Видишь ли, господин вор, я женат. Супруга моя — одного со мною происхождения, и мы уважаем друг друга, как хорошие приятели. Она родила мне наследника, за что я ей очень признателен. Но меж нами никогда не было любви. Разводиться с нею я не собираюсь и позволяю ей держать подле себя одного-двух трубадуров из небогатого рыцарства. Она, в свою очередь, также не стесняет моих свобод. Я вполне мог бы поселить Ремину в своем замке на правах служанки, и мы были бы счастливы. Почему я не сделал этого сразу?
— А в самом деле, почему? — высказался Конан. — Мужчина должен решать, а женщина — покоряться. Вряд ли она нашла бы лучшую долю.
Герцог помрачнел еще больше. На щеках его пылал румянец лихорадочного возбуждения.
— Я свалял дурака и первый признаю это, — продолжал он. — Да что толку? Итак, мы полюбили друг друга. Я зачастил в гости к своему брату, мерзкая жена которого прознала, в чем дело. Ее насмешки были грязны и совершенно неостроумны… Я все терпел и ни разу не ответил ей грубостью — меня переполняло счастье, которого никогда не понять торгашескому отродью. Во время последнего нашего с Реминой свидания я подарил моей возлюбленной платок из редкого ванахеймского кружева, выдав его за простую ремесленную поделку, — она не принимала дорогих подарков, хотя мы были достаточно близки… Как любили мы друг друга в ту ночь…
Вернувшись домой, я принял окончательное решение и даже обсудил его с женой. Она дала, полное согласие, оговорив только одно: Ремина должна знать свое место и не покушаться на звание госпожи замка. Я уже отдал распоряжение приготовить ей комнату, как вдруг на следующий же день один из моих соседей захотел пересмотреть границы своих земель. Словом, началась война. Глупая, длинная и кровопролитная. Сначала сосед осадил меня, потом у него кончился провиант, и я осадил его. Поливая мое войско кипятком со стены, он так увлекся, что не успел увернуться от стрелы. На том дело и кончилось.
Наскоро поправив свои обстоятельства, я прискакал во владения своего братца. Что же я обнаружил? Пустую лачугу лесника и свежую могилу на задах его убогого двора! Лесник помер. Стены и кровля ничего не могли поведать о судьбе моей Ремины. Пришлось мне объявляться у братца. Сам он ничего не знал, а его законная гадюка, приторно улыбаясь, рассказала мне о своем человеколюбии.
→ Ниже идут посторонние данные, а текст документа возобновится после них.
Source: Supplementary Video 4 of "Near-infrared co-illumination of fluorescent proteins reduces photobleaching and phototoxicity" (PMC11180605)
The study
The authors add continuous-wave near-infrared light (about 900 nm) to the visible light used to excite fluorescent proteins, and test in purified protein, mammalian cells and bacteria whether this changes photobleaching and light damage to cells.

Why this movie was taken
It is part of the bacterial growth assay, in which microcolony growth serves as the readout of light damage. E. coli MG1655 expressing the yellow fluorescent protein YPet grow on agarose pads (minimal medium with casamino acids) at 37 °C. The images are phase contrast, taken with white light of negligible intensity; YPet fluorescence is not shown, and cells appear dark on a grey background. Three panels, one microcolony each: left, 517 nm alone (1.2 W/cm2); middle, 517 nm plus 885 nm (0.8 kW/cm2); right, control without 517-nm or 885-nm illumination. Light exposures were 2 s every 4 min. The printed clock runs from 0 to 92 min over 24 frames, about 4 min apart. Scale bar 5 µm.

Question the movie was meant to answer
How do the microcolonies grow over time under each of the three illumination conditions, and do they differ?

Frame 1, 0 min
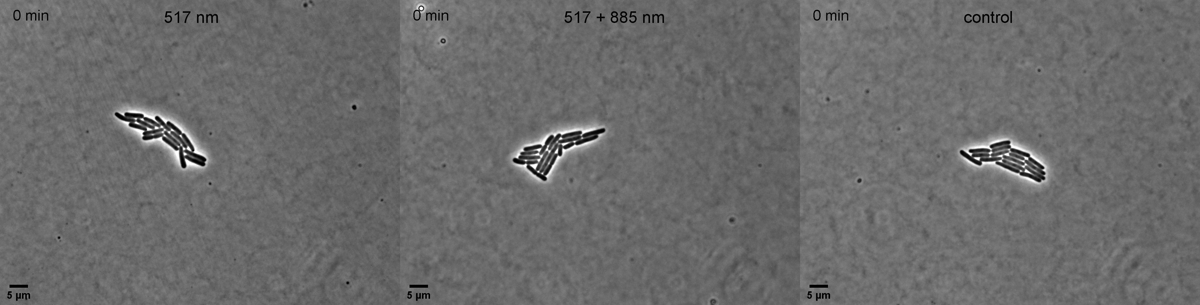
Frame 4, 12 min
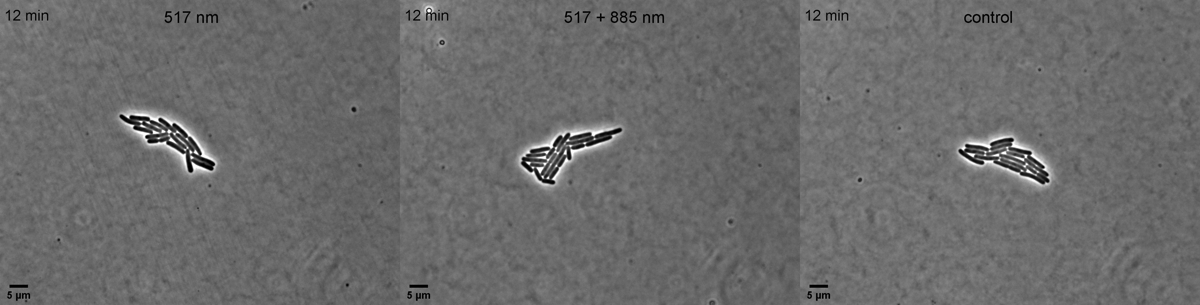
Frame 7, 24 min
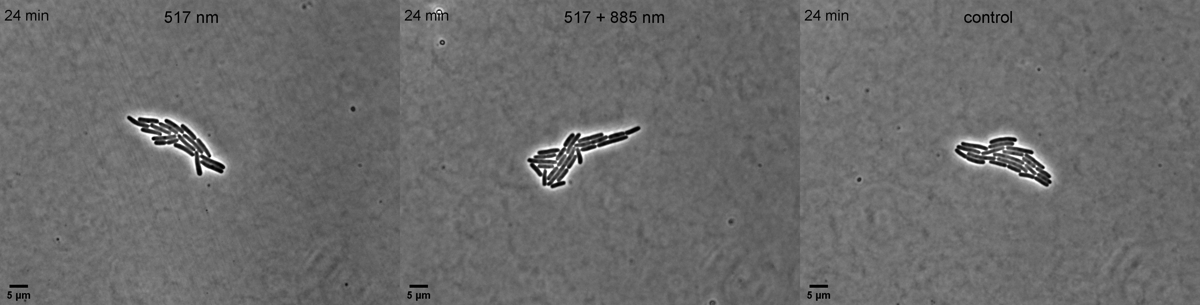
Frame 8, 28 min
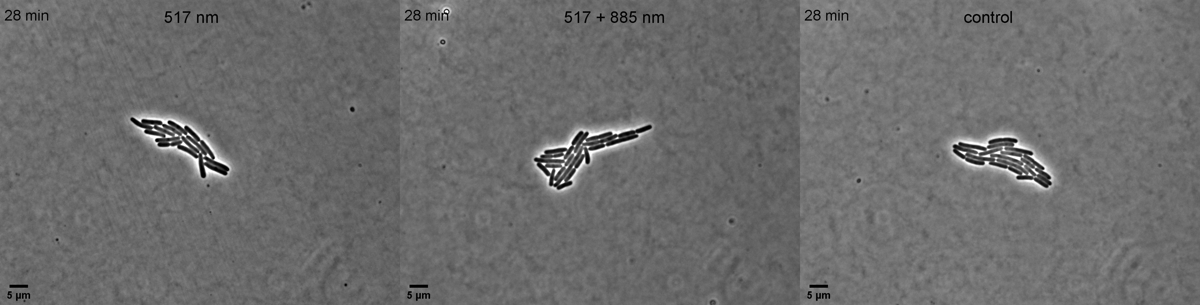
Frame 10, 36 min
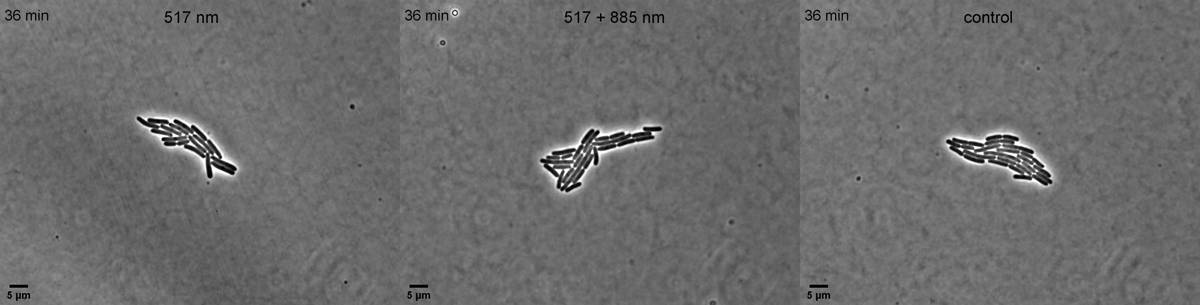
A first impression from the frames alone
Growth runs down gradually over successive exposures, with no sharp threshold and no visible recovery between them. Frames: the colony nearly matches the others for the first 4 min, lags by 12 min, grows at about a third of their rate by 24 min, and shows no measurable growth after about 44 min. Knowledge: stated exposures of 2 s at 1.2 W/cm2 give about 2.4 J/cm2 each, with nearly 4 min of dark between them. Inference: each dose may remove a fraction of remaining growth capacity faster than the dark interval restores it. A progressive loss of respiration, ribosome function or wall synthesis would fit better than one all-or-none switch. A delayed response to only the first few exposures would also fit, because dose and time rise together here.

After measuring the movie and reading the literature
Green-lit bacteria slow gradually, then nearly stop
In one colony of YPet-labelled E. coli given short green light pulses, all 12 cells that could be tracked throughout lost growth rate gradually over about 45 minutes, a slowdown the paper already plots as a colony average without discussing its shape.

The test that would settle the cause, switching the light off after a few pulses, was not done in the movie or the paper, so what follows separates a measured slowdown from an untested reason for it.

The slowdown is real. In the single 517-nm colony shown, growth runs at about 65-70% of the other two panels in the first 8 min, 29% of control by 16-24 min, and 2-3% after 44 min; dual-light and control colonies keep doubling every 57-60 min under the same measurement. The result holds across mask settings. A gradually falling rate fits the colony far better than an abrupt stop or a sudden partial drop. Two details of the first reader need correction: the colony lags from the start, and slight residual growth remains after 44 min.

A smooth colony curve might hide cells stopping suddenly at different times. I could track 12 of 17 objects throughout. A linearly falling rate beat an abrupt stop in 12 of 12, two of them narrowly. An exponentially falling rate did so in only 9 of 12, and one cell clearly preferred the abrupt stop to it; the exact form is therefore unsettled. Simulated abrupt stops were misread as gradual in 5% of runs for one cell and none for the other 11. Cells gained about 9-30% in length.

Why it happens is inferred. In the paper's plots, unlabelled bacteria under the same green light grow normally and near-infrared light rescues labelled ones, so YPet is the likely sensitiser. One-second pulses slow growth later. Read by eye, 1-s colonies keep about 41% of control growth at the total dose where 2-s colonies keep 7-11%. If the series are comparable, some capacity returns between pulses through repair, defence or dilution, contrary to the reader's 'no recovery'. But they are separate experiments, the mean 2-s curve does not start from full rate, and the 1-s time constant outlasts the recording. A delayed response to early pulses remains possible (about 20%). Respiration, ribosomes and wall synthesis are untested.

The paper already plots this curve as a mean of 14 colonies, ending at the value I measure; the text says only that such cells hardly grew. Its nearest independent relative shows Caulobacter slowing and stopping under repeated blue pulses. Yeast slow with cumulative dose, whereas hydrogen peroxide stops E. coli at once. What is left as new is small: graded decline within 12 tracked cells of one colony, and an unproven hint that dose reciprocity fails.

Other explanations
1. Abrupt per-cell stops at scattered times, averaged smooth (about 4%). For: exponential decline fails to win in 3 of 12 cells (6, 10, 12); 5 of 17 objects unmeasured. Against: linear decline beats it in 12 of 12; simulated abrupt stops are almost never called gradual. Seen.
2. Delayed response to the first few pulses only (about 20%). For: dose and time rise together; growth already lags in the first 4-8 min; Caulobacter stopped after fewer than 10 blue pulses and did not resume in 255 min (PMC7193368). Against: a fixed, dose-independent delay does not fit the 1-s series, but a delay graded by early dose is not excluded. Untested.
3. Additive loss per joule with no recovery (about 8%). For: one exponential fits this colony. Against: 1-s and 2-s curves do not superimpose at equal dose, though experiment-to-experiment differences could explain that. Untested.
4. Pad, nutrient, heat or focus artefact (about 3%). Against: the two other panels grow steadily; unlabelled cells are unaffected; outlines stay sharp.

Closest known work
Nearest: PMC11180605 (source; passages and figures opened): same averaged curve already plotted. Left as new: only the per-cell graded decline (12 of 12 tracked cells, 1 colony) and an unproven hint of dose non-reciprocity.
Nearest independent paper: PMC7193368 (passages opened): repeated 1-s blue exposures slow Caulobacter within 5 and stop it by 10, with individual-cell growth quantified and no resumption in 255 min; E. coli stops after 15 CFP exposures, while YFP excitation only slows it. Differs: violet/blue light, 1-min interval, not ascribed to the fluorescent protein. It already suggests that longer gaps reduce photodamage load.
PMC7718758 (passages opened): yeast growth rate falls with cumulative light dose above a no-effect threshold, largely independent of interval. Differs: yeast; rate reduction rather than arrest.
PMC6698664 (passages opened): H2O2 stops E. coli growth immediately, with full recovery after a dose-dependent lag. Differs: single chemical bolus, abrupt onset.
PMC4683004, PMC6769541, PMC6177443 (not opened, abstracts only): light-activated protein photosensitisers toxic to bacteria.

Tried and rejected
Dark-pixel area was noisier than filled area. Local-threshold segmentation merged touching cells (9-23 objects); a ridge filter replaced it (15-18). Five of 17 objects dropped for incomplete tracks. The constant-then-linear colony fit had unconstrained parameters. My first version said each cell declines 'smoothly' with an exponential tau; the exponential form wins over an abrupt stop in only 9 of 12 cells, so the claim is now 'gradual' only. Also withdrawn: that elapsed time alone is excluded, since the 1-s and 2-s series are separate experiments. Per-cell tracking was not run on the control colony; simulated stops were used as the test of the method. Tau was not related to YPet level because the 0-min fluorescence image looks saturated. Video 2 was no use for growth.

Исключительно из заботы об осиротевшей девушке, она продала ее своему жирному братцу, который обитает в этом городе. «Ничего, — проквакала эта мерзкая жаба, — мой великодушный брат даст этой дикой красотке хорошее воспитание и устроит на хорошее место». Я был в ярости.
Великодушного брата зовут Дорсети. У него огромный дом, выстроенный без всякого вкуса, куча денег и манеры лошадиного барышника, хоть он и рядится в парчу и бархат. Сынок его, Дорсети-младший, — похотливый гаденыш, нечистый на руку. К тому же о нем ходят жуткие слухи. Деньги и связи позволили этим людям развернуться во всей красе. Если бы они жили на моей земле, их давно бы повесили. Но, увы — они свободолюбивые горожане, опора общества, гордость цеха ростовщиков. Я и пальцем не могу их тронуть. К тому же Дорсети держат в доме целую армию наемных головорезов, а я не имею права ввести в этот городишко своей дружины. У Дорсети, как я уже говорил, очень серьезные связи, а я не могу воевать против всего королевства.
У меня оставалась надежда решить дело «цивилизованным образом». Собрав хорошую сумму, я приезжаю сюда, без свиты и лишнего шума. Гизмунд не захотел отпускать меня одного и увязался следом. Два дня назад мы прибыли сюда и сразу же явились в дом Дорсети. При входе меня заставили разоружиться… Какая низость!